林宇过于安静了,她总觉得这是暴风雨前的宁静。
李丝丝刚收回视线,林宇突然转头,“表妹,你考试成绩怎么样?想去哪个大学?”
这是他治病回来,第一次“热络”地和她搭话。
花盆事件,李丝丝心如明镜,凶手就是林宇。她本想私下里教训他一顿,但他第二天就借着病情反复的借口,办理了无限期病假手续。
往后第一次近距离见面是林欺十八岁生日,人多眼杂,李丝丝怕留下把柄,没能出气,今天是两人第二次见面。

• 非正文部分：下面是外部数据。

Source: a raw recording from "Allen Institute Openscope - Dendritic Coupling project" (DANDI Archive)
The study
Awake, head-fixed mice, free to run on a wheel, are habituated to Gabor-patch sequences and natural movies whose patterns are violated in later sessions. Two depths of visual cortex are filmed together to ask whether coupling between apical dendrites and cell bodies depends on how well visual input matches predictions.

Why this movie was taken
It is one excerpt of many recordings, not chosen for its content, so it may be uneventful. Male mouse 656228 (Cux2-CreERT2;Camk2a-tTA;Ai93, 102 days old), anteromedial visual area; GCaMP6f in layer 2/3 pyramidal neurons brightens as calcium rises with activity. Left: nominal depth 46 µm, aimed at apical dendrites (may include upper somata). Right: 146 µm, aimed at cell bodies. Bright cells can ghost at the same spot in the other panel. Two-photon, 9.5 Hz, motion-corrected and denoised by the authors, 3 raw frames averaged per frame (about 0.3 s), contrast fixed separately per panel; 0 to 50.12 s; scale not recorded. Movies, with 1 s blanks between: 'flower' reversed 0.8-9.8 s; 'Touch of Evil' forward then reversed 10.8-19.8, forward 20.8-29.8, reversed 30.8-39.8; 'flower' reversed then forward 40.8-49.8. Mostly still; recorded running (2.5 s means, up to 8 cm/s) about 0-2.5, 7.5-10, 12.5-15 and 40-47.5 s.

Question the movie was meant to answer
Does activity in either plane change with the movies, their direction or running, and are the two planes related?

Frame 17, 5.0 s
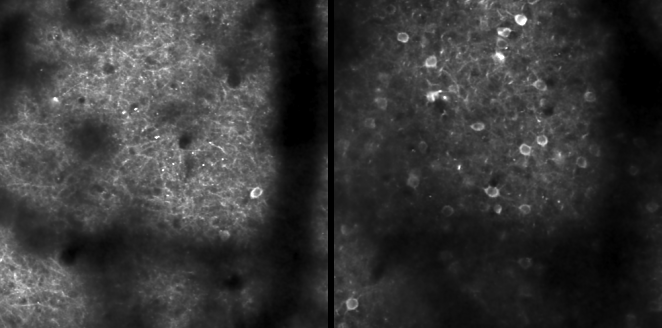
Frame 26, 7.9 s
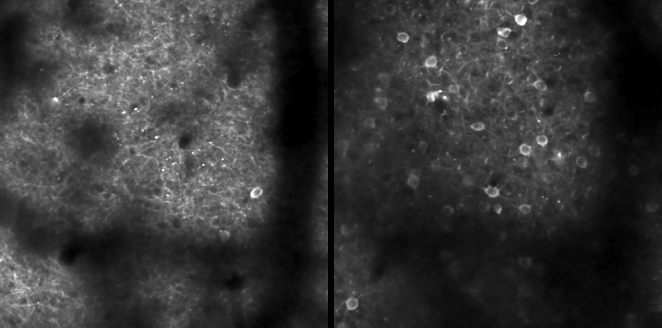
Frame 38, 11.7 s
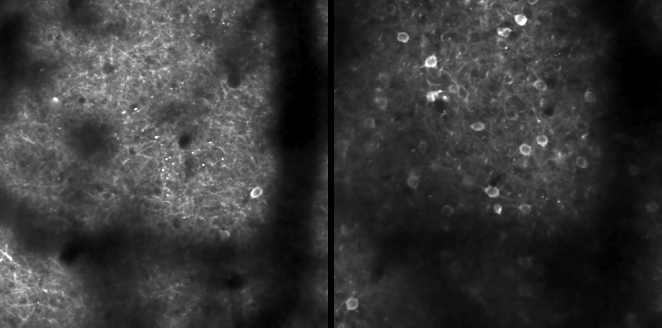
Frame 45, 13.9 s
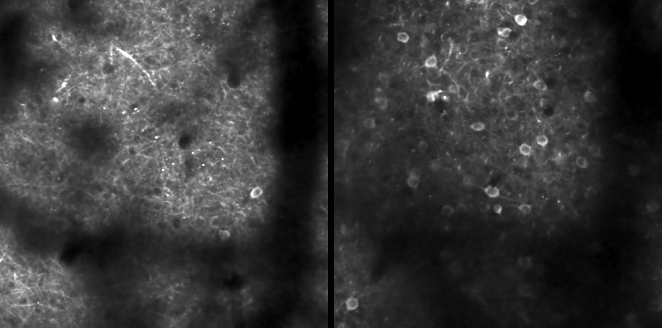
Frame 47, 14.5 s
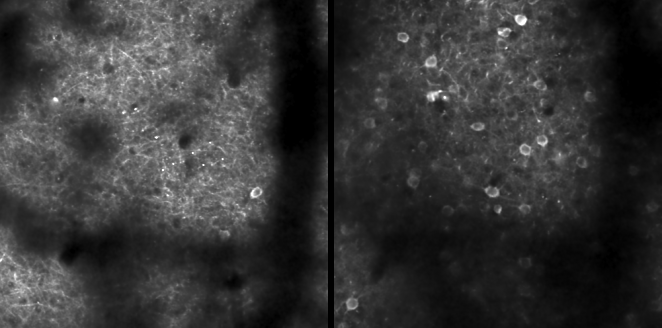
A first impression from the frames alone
A hidden deep neuron flares about 3 s after the start of all five clips, whatever the clip. Seen: the compact site flares at about 3.5, 13.9, 23.6, 34.0 and 43.8 s. From the background, clips start at 0.8, 10.8, 20.8, 30.8 and 40.8 s, so latencies are about 2.7, 3.1, 2.8, 3.2 and 3.0 s: five of five clips, spanning two films, both directions, and with or without running. The notes treated these bouts separately and reported no clip effect. Inference: the neuron may respond at a fixed delay after clip onset (a late onset response, adaptation or learned timing), or an intrinsic rhythm near 0.1 Hz (arousal, vasomotion) may have fallen in step with the 10 s schedule. One film feature cannot easily explain it, because content differs. Cautions: the site also flares at about 30.9 and 45.1 s and more weakly near 17.0 s, the alignment was found after the fact, and many elements were available to choose from.

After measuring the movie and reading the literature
Cell group fires once per clip, on schedule
In one mouse's higher visual area, a small set of linked cells or branches fired about three seconds into all five film clips shown, whatever the labelled film, direction or running, but on another day the same places fired about seven and a half seconds into only three of five clips, so there is no fixed three-second delay and the cause is still open.

First, what is missing or against: the stimulus frames, photodiode, full session and spontaneous periods were not available, so the cause is untested; and the 3 s delay does not recur in any of five other movies.

The reader's observation is right. A compact bright process in the deep plane flares in five of five clips, 2.7-3.0 s after labelled onset (SD 0.12 s), with extra events at other times including one in a blank. Shifting the clips against each other rarely reproduces this, even allowing for 251 candidate sites (family-wise p=0.004), though that null is liberal: other recordings give small p values at clip edges, and a few wrong periods do too. There is no displacement and little brightness change at the flares, and at least two fall while the mouse is still.

It is not one hidden neuron acting alone. Six of 251 sites pass the clip-locking threshold, and 22 correlate with one of two locked deep sites. Another deep site is tighter still, at 2.79-3.00 s in five of five. The superficial members traced are strong in only three of five. Whether these are several neurons or branches of few cannot be told.

The fixed-delay interpretation fails. When main-movie positions were transferred blind to timing into rec_15985006, they stayed co-active far beyond random sets (p=0.0002) and fired at 7.4-7.7 s in three of five clips with three labels (timing p=0.027). In rec_15984934 co-activity is weaker (p=0.0006) and clear peaks fall in two clips only, 6.7-6.8 s, both labelled 'worms': an ordinary film response would do. In a different mouse, two of 97 sites fire 5.0 s into five of five clips across three labelled films. The fast runner shows nothing comparable, nor does the Gabor movie.

So locking to the clip cycle across labels is supported in three of five natural-movie recordings, in two mice. Small jitter makes a free 0.1 Hz rhythm unlikely. I cannot separate labels or a clip clock that do not describe the screen, film features shared by chance, and a real clip-time signal. Clip similarity follows labels only partly.

Nearest opened work is an elapsed-time code in medial visual and parietal cortex, with gaps up to 2.5 s; precise movie episodes, AM-PM movie fields and drifting movie responses are also known. I found no report of locking at the same clip time across different films. The next step is to align the full session to the real stimulus frames.

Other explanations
Intrinsic ~0.1 Hz arousal or vasomotor rhythm (about 10%): for, the blank-period event at 30.7 s and 10 s spacing; against, 0.1 s jitter over five cycles, small whole-field change, clips with no event in rec_15985006, 10.0 s spacing in another mouse, nothing significant in the Gabor movie. The Gabor movie is a different mouse from the main one, so this is a weak control.
Chance and selection among sites (about 10%): family-wise p=0.004, but the null is liberal and the alignment was found after the fact; an independent mouse gives p=0.001.
Running (under 3%): the 23.6 and 33.7 s flares occur at 0 cm/s.
Label or clock error (inside a): would make content independence trivial. A session-specific time offset would turn an onset, offset or blank response into 2.8 or 7.5 s.
Mirrored feature (speculative): 2.8 s reversed and 6.75 s forward sum to 9 s plus two 0.28 s latencies, but this needs wrong labels for the two clips here that begin forward, and 7.5 s fits badly.
Crosstalk or motion (under 2%): sites differ in shape and position between planes; no displacement.
Could processing make it? Averaging 3 frames and the authors' denoising blur time by tenths of a second; they cannot create 10 s spacing. Excerpting can mislead: each excerpt holds five clips of a long session and was cut to start about 0.8 s before a clip, so the locking may not hold elsewhere.

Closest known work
Nearest: PMC13496207 (opened in passages): L2/3 of medial visual area PM and PPC carries a population code for elapsed time after a stimulus, intrinsic and not predictive. Same: passive mice, time since stimulus, medial higher visual cortex. Differs: ramps over 0.5-2.5 s gaps after identical stimuli. Left as new: brief bursts seconds into clips with different film labels, at another time on another day.
PMC8397750 (opened in passages): V1 neurons fire in sparse episodes precise in film time, gain unstable over weeks. Differs: one repeated film, times stable.
PMC8397766 (opened in passages): gain and loss of response peaks to a natural movie across sessions; could fit the changed delay.
PMC10619982 (opened in passages): 97% of LGN, V1 and AM-PM neurons have movie fields, using Touch of Evil. Differs: no test across films.
PMC10849505 (opened in passages): temporally specific activity in V1 L2/3 in learned sequences and omissions. Differs: subsecond, stimulus-bound.
PMC11023696 (abstract only): vasomotion entrained by 0.25 Hz visual stimulation; bears on the rhythm rival.

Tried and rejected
Fixed 3 s delay as a stable property: not seen in either other session of this mouse. First cross-session sets were picked partly from co-timed sites, which is circular; they gave 3 of 5 clips in rec_15984934, while the unbiased transfer gives 2 of 5 clear peaks, so the earlier statement was narrowed. Motion and whole-field brightness: rejected. Diagonal-branch trace in a check was contaminated by neighbouring bright structures and is not used; the horizontal process does follow the site (r 0.73-0.79). Label-based population similarity: no convincing match in the main movie, partly right elsewhere. Matching clips by label between days found no convincing match. The soma at (499,57) is unrelated (r=-0.09).

那张狗模狗样的脸近在咫尺,李丝丝忍不住想,是她的拳头快?还是他躲得快?
李丝丝扬起假笑:“还不错,一本吧。”
林宇心底鄙夷,不屑地想:呵呵,一本?
成绩需要输入自己的学号和密码才能查询,林宇很久没去学校,不知大家成绩的深浅。
他惊讶又天真地问:“一本?不可能吧,那弟弟呢?”
李丝丝:“为什么不可能?”
林川:“丝丝,一本要年级前五百名才有可能,你”
他没说下去,话题一转:“阿欺,你考得怎么样?”
阿欺没和他谈过学习的事情,林川还不知道他能考多少名。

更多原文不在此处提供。